> **Your assignment**
With the records below as your source, retype each line exactly from the top down to the line that contains "Plant cells build", and include that line.

[Entries taken from a collection]
● ● ● ● ● ● ●

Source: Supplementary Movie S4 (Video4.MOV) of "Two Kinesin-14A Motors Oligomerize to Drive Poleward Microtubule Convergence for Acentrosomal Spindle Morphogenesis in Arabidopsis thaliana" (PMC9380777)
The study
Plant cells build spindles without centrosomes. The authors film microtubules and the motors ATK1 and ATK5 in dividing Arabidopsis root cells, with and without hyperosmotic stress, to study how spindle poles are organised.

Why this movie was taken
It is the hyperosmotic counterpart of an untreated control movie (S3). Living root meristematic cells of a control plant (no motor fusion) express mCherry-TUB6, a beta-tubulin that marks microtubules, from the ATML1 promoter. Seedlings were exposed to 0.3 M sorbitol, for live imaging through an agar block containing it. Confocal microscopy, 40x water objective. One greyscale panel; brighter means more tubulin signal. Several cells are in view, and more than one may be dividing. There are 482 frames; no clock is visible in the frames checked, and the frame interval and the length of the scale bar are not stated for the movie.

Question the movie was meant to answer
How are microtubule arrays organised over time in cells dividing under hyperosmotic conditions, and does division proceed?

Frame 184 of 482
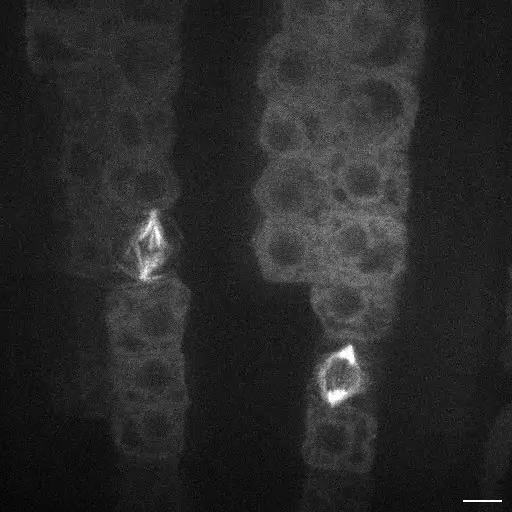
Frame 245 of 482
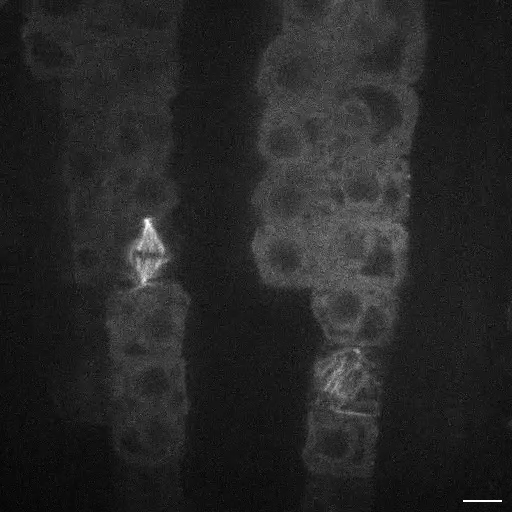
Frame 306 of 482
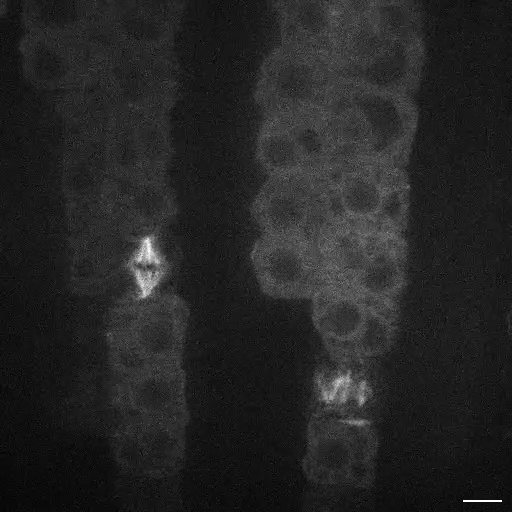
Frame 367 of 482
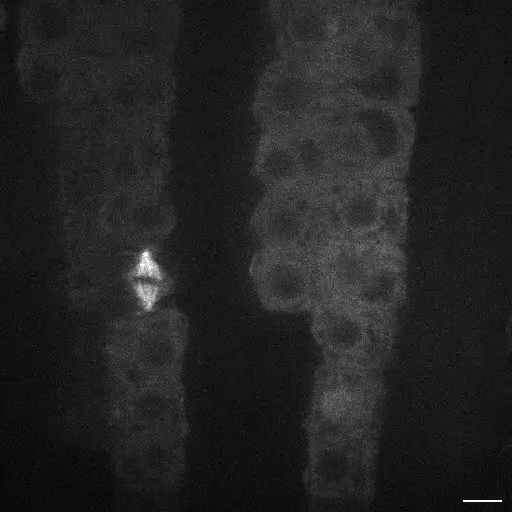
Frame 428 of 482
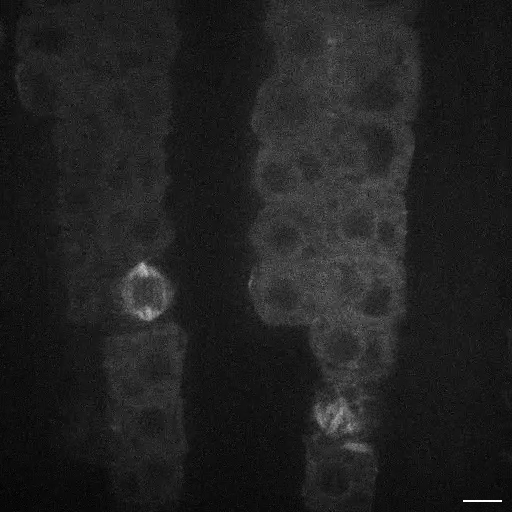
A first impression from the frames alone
Anaphase arrays bow outward into a round cage instead of lengthening. Seen: in both cells the polar caps shrink and the interzone opens while the pole-to-pole distance barely changes. Flank microtubules bow outward, and the younger array becomes nearly as wide as long. The notes report that the control array lengthens by about a quarter. Established: antiparallel interzonal microtubules can slide and push poles apart. Inference: poles already close to the end walls may be blocked, so growing or sliding fibres buckle sideways and chromosome separation relies on anaphase A. Alternatively, sliding itself is weak and the cage is simply peripheral bundles left around the separating chromatids.

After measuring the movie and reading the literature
Stressed root spindles barely lengthen in anaphase
In two of two dividing root cells filmed under sorbitol, the spindle barely lengthens while its polar caps shorten, and dim outer microtubules are left as a rounded shell; whether those fibres are being pushed into a bend was not tested.

What could not be tested comes first. Chromosomes are unlabelled, one plane was imaged, the end walls could not be measured automatically, and no fibre was cut or bleach-marked. Mechanism is therefore inferred, and the sample is two cells in one root.

An unstressed Arabidopsis root spindle lengthens as chromosomes part. In Video3 the array grows from about 6.5 to 8.4 µm within roughly six frames and narrows. Video1 and Video2 also lengthen, so elongation is seen in 3 of 3 controls.

Under sorbitol, 2 of 2 cells hardly do so. The older stays at 8.3-8.8 µm and the younger goes from 8.1 to 7.8, while both widen about 1 µm. Local pole measurement shows 5-11% separation against about 45% in Video3. Meanwhile the polar caps shorten, opening a gap from about 1.2 to 4.2 µm. The round cage is real. Roundness alone is not diagnostic: unstressed Video2 is only 1.2-1.3 times as long as wide in anaphase.

Absolute length suggests a reason. Pole-to-pole distance before anaphase is already 6.8-7.2 µm under sorbitol against 5.0-5.3 in Video3, and all three finish at 7.4-7.6. Poles lie near neighbouring cells in the younger stressed cell and the extended control. A length ceiling is plausible, but Video1 reaches about 12 µm, so the shared end length fails for one control of three.

Buckling is neither supported nor excluded. In the younger cell the flank peaks hold at 4.5-4.7 µm from frames 407 to 427, with steady brightness, while the middle empties; they separate later, with the phragmoplast. That fits dim outer fibres being uncovered. The older cell is less simple: one flank moves out by 0.5 µm, then separation falls from 4.6 to 3.7 µm, and flank tubulin rises about half. New or redistributed microtubules must contribute there. Weak or opposed sliding also remains possible.

The paper prints the round stage in Fig 3A at 105'30'' beside an elongated control. The text read concerns pole focus and delay, not anaphase length; it says kinetochore fibres shadow interpolar ones, and Fig 10 draws the latter bowed. Eight searches gave no matching plant case. What remains is a modest measurement of a published panel.

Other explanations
1) Sliding fibres push blocked poles and buckle: about 20%. For: nearly fixed poles, curved flanks, outline wider in 2 of 2, early 0.5 µm outward shift of one flank in the older cell. Against: resolved flank separation is flat in the younger cell during most cap retraction and falls in the older after 184; the younger's late widening coincides with the phragmoplast. Not tested by cut or bleach mark.
2) Sliding weak or opposed under stress, for example by Kinesin-14 at the poles (ATK1/ATK5 foci, Figs 4-5): about 25%. For: the caps take 35-40 frames to retract, whereas Video3 elongates in about 6 and is a compact phragmoplast about 12 after onset. Against: poles still creep apart 5-11%; nothing separates it from lack of room.
3) Focus, bleaching, saturation or tilt: about 5%. Against: two cells about 240 frames apart agree, and the same measurement detects elongation in the control. Tilt is not fully excluded in one plane.

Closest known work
Nearest paper opened: PMC9380777, the source itself (Fig 3A). Same cell and same round stage, printed. Left as new: only the measurement that 2 of 2 stressed cells barely elongate and widen while the caps retract, and the timing of flank signal.
Not opened, openings of abstracts only: PMC5372008 (anaphase A review) and PMC5192431 (anaphase B review), which define pole-ward movement without pole separation and sliding; PMC9235856, human spindles compressed along their axis gain twist, not plant and not osmotic; PMC4290452, fission yeast spindle elongates against compression. Eight searches returned no plant osmotic case of non-elongating anaphase; they cover only titles and abstracts in open PubMed Central.

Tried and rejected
Percentile-threshold tracking in fixed windows lost the drifting younger cell and clipped the older one. Transverse kymographs used wrong equator paths (right column) and are not used. Automatic wall finding from intensity dips jumped between 4 and 6 µm in the control and was rejected. Steady outward migration of flank peaks was sought: not found in the younger cell during cap retraction; in the older a 0.5 µm outward shift of one flank (164-179) was followed by inward movement; the jump of the right peak from 0.77 to about 2 µm in both cells is a switch between peaks, not motion. Control pole finding after frame 76 follows the phragmoplast and was ignored. Video1 and Video2 were measured by outline only.

● ● ● ● ● ● ●

> **Response to the task**
Source: Supplementary Movie S4 (Video4.MOV) of "Two Kinesin-14A Motors Oligomerize to Drive Poleward Microtubule Convergence for Acentrosomal Spindle Morphogenesis in Arabidopsis thaliana" (PMC9380777)
The study
Plant cells build spindles without centrosomes. The authors film microtubules and the motors ATK1 and ATK5 in dividing Arabidopsis root cells, with and without hyperosmotic stress, to study how spindle poles are organised.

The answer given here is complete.